DATA SHOWN:
◇ ◇ ◇ ◇ ◇
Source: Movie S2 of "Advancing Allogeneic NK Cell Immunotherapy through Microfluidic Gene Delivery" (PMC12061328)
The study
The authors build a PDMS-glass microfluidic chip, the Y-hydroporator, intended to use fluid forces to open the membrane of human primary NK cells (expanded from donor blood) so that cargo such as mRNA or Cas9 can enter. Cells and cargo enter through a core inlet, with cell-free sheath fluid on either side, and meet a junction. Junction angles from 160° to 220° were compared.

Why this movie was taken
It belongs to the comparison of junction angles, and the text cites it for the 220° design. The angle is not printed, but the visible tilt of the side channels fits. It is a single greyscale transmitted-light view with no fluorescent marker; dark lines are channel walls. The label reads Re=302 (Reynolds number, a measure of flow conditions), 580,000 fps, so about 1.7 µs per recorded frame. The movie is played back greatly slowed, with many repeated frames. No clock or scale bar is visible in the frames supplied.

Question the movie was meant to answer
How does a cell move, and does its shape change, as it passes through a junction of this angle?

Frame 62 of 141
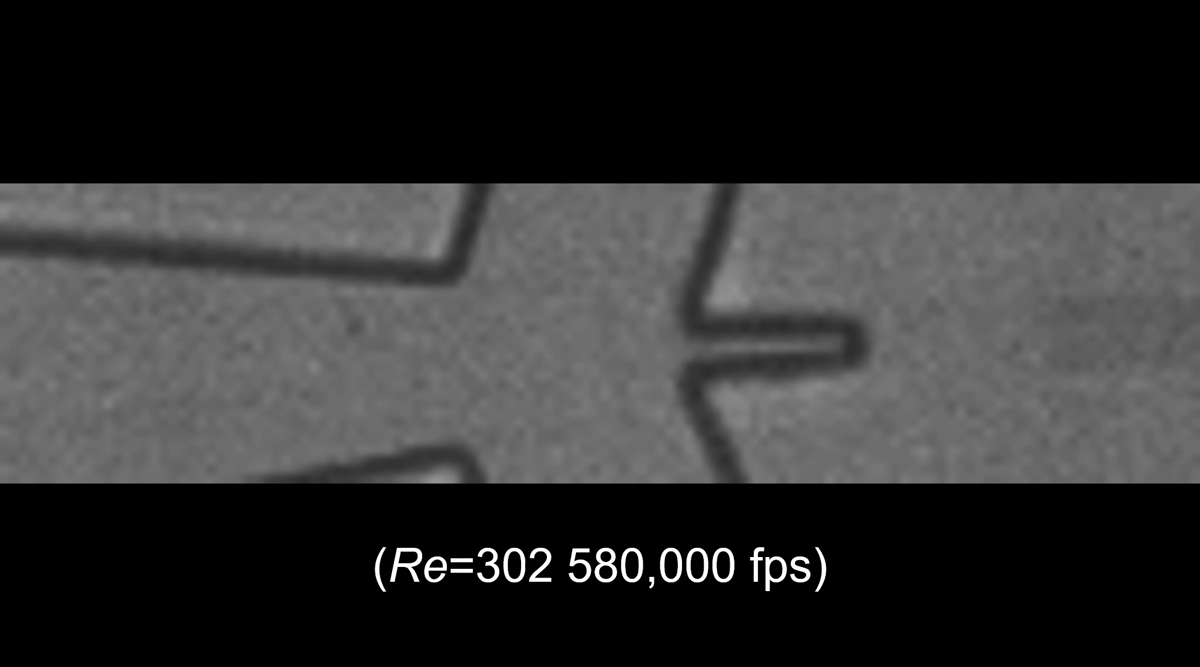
The system is a human primary NK cell carried in suspension through a forked junction, where fluid forces are meant to load it with mRNA or Cas9. NK cells are hard to engineer: in other work viral transduction is often inefficient (PMC4801851), and electroporation raises viability concerns in primary cells (PMC8336510). Here the core stream, flanked by cell-free sheath fluid, would probably bring a cell down the tapering inlet toward the opposing wall. The flow must then split into two side channels, which lean forward, away from the inlet, as fits the 220° printed on the movie's title card. Facing the inlet is a narrow blind recess, probably where the dividing flow stagnates. In an earlier T-junction device a cavity there promoted recirculating flow and reduced clogging (PMC8336510).

A cell arriving there should decelerate abruptly. In related hydroporation devices, extensional flow at the stagnation point stretches the cell and opens its membrane to cargo (PMC8336510). The title card, however, announces no hydrodynamic elongation near the stagnation point at this angle, so the test is whether that stretch is weak or absent. Without a fluorescent marker, the movie cannot show pores or cargo uptake.

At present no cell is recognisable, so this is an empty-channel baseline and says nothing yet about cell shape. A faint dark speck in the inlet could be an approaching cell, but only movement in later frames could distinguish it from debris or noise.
◇ ◇ ◇ ◇ ◇
TASK PROMPT:
The lines to reproduce run from the line containing "Question the movie was meant to answer" through the last line of the records above, both included. Copy them exactly and drop the pictures.

YOUR RESPONSE:
Question the movie was meant to answer
How does a cell move, and does its shape change, as it passes through a junction of this angle?

Frame 62 of 141
The system is a human primary NK cell carried in suspension through a forked junction, where fluid forces are meant to load it with mRNA or Cas9. NK cells are hard to engineer: in other work viral transduction is often inefficient (PMC4801851), and electroporation raises viability concerns in primary cells (PMC8336510). Here the core stream, flanked by cell-free sheath fluid, would probably bring a cell down the tapering inlet toward the opposing wall. The flow must then split into two side channels, which lean forward, away from the inlet, as fits the 220° printed on the movie's title card. Facing the inlet is a narrow blind recess, probably where the dividing flow stagnates. In an earlier T-junction device a cavity there promoted recirculating flow and reduced clogging (PMC8336510).

A cell arriving there should decelerate abruptly. In related hydroporation devices, extensional flow at the stagnation point stretches the cell and opens its membrane to cargo (PMC8336510). The title card, however, announces no hydrodynamic elongation near the stagnation point at this angle, so the test is whether that stretch is weak or absent. Without a fluorescent marker, the movie cannot show pores or cargo uptake.

At present no cell is recognisable, so this is an empty-channel baseline and says nothing yet about cell shape. A faint dark speck in the inlet could be an approaching cell, but only movement in later frames could distinguish it from debris or noise.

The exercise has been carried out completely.